Using a decision theoretic model of scientists’ time allocation between potential research projects I explain the fact that on average women scientists publish less research papers than men scientists. If scientists are incentivised to publish as many papers as possible, then it is necessary and sufficient for a productivity gap to arise that women scientists anticipate harsher treatment of their manuscripts than men scientists anticipate for their manuscripts. I present evidence that women do expect harsher treatment and that scientists’ are incentivised to publish as many papers as possible, and discuss some epistemological consequences of this conjecture.

Appendix: Proofs

To explain the formal model underlying the above claims, it is necessary to introduce some terminology. An agent p is a pair of two functions \(<G_{p}\), \(C_{p}{>}\), G: [0,1] \(\rightarrow \{0,1\}\) and C: [0,1] \(\rightarrow [0, \infty ]\). \(\hbox {G}_{p}\) tracks the minimal amount of effort p thinks they have to put into a project to get it published, and \(\hbox {C}_{p}\) specifies how much credit they expect to receive from a project given how much effort they have put into it, conditional on it being published. Each agent is faced with the following choice scenario. They have a fixed budget of time to allocate as effort spent on projects, and may distribute this effort between k options \(\{\mathcal {I}_{1}\ldots {\mathcal {I}}_{k}\}\). The set of options is called their associated idea set. Once chosen how to allocate their efforts a vector of length k is formed \(<\hbox {x}_{1}\ldots \hbox {x}_{k}>\) where \(\hbox {x}_{j}\) is the element of [0,1] allocated to \({\mathcal {I}}_{j}\), with the researcher’s time budget to allocate being 1. I call this vector the agent’s research profile (henceforth abbreviated to RP). The function #(RP) outputs the set of all \(\hbox {x}\in \hbox {RP}\) s.t. \(\hbox {G}_{p}(\hbox {x})=1\). This is the set of projects the researcher believes will result in published papers. I refer to the numbers which are elements of RP by the variables x, y, z, and the index of the ideas they are allocated to by the variables i, j, k. For any \(\hbox {x}\in \)RP it accrues the credit generated by the composite function \(\hbox {G}_{p}(\hbox {x})\hbox {C}_{p}\)(x); which is to say however much credit \(\hbox {C}_{p}\) gives x providing G\(_{p}\)(x) is 1, and no credit otherwise. Let \(\cup _{p}(\hbox {RP}) = \sum _{1}^{k}\hbox {G}_{p}(\hbox {x}_{k})\hbox {C}_{p}(\hbox {x}_{k}\)). If \(\cup _{p}(\hbox {RP}) >\cup _{p}\)(RP′) then say that \(\hbox {RP}>{\hbox {RP}}^{\prime}\). A parameterisation of the model consists of specifying the number of agents, the cardinality of their associated idea sets, and each agent’s G and C functions.

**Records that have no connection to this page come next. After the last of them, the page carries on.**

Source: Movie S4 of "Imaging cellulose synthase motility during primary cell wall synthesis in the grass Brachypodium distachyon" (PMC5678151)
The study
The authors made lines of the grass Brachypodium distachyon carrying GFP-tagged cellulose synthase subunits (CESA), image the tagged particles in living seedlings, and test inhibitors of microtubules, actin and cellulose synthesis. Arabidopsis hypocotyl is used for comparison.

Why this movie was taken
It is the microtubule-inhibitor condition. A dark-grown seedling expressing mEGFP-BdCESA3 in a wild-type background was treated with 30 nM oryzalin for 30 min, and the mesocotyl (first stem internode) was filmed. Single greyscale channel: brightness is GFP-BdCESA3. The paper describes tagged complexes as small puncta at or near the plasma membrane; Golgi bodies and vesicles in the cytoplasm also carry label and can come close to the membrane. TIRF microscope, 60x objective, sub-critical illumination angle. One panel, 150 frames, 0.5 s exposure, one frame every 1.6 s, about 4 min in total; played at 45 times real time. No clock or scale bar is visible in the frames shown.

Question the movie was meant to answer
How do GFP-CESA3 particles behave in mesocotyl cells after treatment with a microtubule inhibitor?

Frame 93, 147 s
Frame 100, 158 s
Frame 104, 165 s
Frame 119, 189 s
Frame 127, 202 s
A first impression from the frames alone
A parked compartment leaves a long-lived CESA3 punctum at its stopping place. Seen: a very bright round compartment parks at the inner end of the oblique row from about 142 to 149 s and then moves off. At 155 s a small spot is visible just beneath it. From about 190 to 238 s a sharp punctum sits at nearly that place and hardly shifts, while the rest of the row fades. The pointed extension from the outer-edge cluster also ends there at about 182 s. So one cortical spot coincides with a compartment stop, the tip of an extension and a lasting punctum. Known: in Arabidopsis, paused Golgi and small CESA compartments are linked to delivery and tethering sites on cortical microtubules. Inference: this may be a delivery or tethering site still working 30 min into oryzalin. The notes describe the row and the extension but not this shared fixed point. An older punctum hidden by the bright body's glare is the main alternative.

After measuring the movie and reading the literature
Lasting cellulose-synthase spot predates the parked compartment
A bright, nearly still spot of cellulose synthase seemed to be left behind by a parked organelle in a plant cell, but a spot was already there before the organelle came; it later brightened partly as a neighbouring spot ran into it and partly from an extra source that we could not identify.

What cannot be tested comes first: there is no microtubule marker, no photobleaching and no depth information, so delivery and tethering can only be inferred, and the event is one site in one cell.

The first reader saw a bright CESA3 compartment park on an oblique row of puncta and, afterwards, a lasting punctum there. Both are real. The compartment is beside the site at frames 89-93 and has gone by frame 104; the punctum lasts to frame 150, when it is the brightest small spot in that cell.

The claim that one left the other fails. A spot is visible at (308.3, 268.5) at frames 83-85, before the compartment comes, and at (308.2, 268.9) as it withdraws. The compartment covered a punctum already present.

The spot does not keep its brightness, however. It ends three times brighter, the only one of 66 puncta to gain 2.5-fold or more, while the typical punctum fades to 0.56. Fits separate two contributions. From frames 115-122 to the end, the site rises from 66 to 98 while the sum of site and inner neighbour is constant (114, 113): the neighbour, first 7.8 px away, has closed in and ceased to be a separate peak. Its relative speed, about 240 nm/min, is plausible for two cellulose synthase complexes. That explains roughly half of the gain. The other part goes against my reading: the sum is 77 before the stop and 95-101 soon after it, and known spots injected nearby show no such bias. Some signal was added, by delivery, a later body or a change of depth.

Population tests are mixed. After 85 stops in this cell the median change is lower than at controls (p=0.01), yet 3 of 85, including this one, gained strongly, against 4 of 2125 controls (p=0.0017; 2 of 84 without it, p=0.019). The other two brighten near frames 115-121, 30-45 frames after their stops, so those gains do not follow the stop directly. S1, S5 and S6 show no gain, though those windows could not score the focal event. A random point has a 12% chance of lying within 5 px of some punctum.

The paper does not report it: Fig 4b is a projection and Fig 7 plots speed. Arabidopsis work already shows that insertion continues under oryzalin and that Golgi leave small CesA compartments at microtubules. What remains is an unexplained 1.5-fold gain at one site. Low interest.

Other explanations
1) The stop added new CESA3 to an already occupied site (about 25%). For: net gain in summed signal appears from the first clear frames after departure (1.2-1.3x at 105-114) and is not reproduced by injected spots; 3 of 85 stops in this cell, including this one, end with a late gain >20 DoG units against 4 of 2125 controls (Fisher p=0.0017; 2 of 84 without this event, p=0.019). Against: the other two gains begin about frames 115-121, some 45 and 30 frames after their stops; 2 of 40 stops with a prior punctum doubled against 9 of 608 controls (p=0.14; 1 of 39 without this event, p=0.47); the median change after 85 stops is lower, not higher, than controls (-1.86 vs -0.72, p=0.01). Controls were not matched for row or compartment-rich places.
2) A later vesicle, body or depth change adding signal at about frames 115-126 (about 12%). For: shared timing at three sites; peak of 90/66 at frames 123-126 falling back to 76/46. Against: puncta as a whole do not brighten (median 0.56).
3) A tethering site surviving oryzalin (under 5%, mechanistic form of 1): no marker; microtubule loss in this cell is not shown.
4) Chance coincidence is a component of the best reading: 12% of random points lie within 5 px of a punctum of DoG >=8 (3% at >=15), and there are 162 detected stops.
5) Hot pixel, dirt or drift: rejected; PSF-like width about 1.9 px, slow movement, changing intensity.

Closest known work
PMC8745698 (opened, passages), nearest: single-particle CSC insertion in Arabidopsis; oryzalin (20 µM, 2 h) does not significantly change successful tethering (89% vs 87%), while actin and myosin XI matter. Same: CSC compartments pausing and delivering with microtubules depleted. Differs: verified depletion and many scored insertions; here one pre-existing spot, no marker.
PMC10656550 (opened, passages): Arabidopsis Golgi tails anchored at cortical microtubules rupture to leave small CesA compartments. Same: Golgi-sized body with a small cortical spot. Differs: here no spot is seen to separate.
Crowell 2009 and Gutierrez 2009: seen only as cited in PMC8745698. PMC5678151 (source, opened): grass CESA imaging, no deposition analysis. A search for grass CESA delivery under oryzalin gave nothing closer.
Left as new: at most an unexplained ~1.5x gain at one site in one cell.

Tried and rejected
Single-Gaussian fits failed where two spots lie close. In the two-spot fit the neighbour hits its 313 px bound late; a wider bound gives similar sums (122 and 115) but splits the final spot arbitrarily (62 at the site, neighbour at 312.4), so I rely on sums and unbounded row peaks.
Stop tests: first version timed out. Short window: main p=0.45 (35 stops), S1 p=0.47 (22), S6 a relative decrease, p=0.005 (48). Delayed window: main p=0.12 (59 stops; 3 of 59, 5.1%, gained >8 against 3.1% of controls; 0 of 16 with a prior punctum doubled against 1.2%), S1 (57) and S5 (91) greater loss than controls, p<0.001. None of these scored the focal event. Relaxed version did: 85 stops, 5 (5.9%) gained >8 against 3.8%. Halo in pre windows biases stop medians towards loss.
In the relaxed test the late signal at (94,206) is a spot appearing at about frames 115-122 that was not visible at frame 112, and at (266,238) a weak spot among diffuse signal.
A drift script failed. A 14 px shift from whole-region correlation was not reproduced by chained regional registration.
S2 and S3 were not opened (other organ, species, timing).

The three assumptions from Sect. 3 can now be stated formally.

Axiom 1

(Analytic Egalitarianism) In any parameterisation of the model, all agents are associated with the same cardinality idea sets.

Axiom 2

(Idea Homogeneity) All ideas have the same potential to generate credit. This can be broken into two parts

1. a.

   Agents believe all ideas require the same amount of time allocated to them in order to be published. I.e. For all agents \(\exists \hbox {x}\in \)[0.1] s.t. \(\forall \hbox {i }\in \) \([{\mathcal {I}}_{1}\ldots {\mathcal {I}}_{k}]\), \(\forall \hbox {y }\in \) [0,1] \(((\hbox {y}\ge \hbox {x} \rightarrow \hbox {G}(\hbox {y}_{i})=1)\) & \((\hbox {y}<\hbox {x} \rightarrow \hbox {G}(\hbox {y}_{i})=0))\)

2. b.

   For any two ideas with differing amount of effort allocated to them, the idea that has more time allocated to it generates more credit. \(\forall \hbox {i}\forall \hbox {j }\in [{\mathcal {I}}_{1}\ldots {\mathcal {I}}_{k}]\,\forall \hbox {y }\in \) [0,1] \((\hbox {x}>\hbox {y} \rightarrow \hbox {C}(\hbox {x}_{i})>\hbox {C}(\hbox {y}_{j}\)))

Axiom 3

(Credit Maximisation) Agents which to accrue as much credit to themselves as possible. I.e. Agents select an RP so as to maximise the value of \(\cup \)(RP).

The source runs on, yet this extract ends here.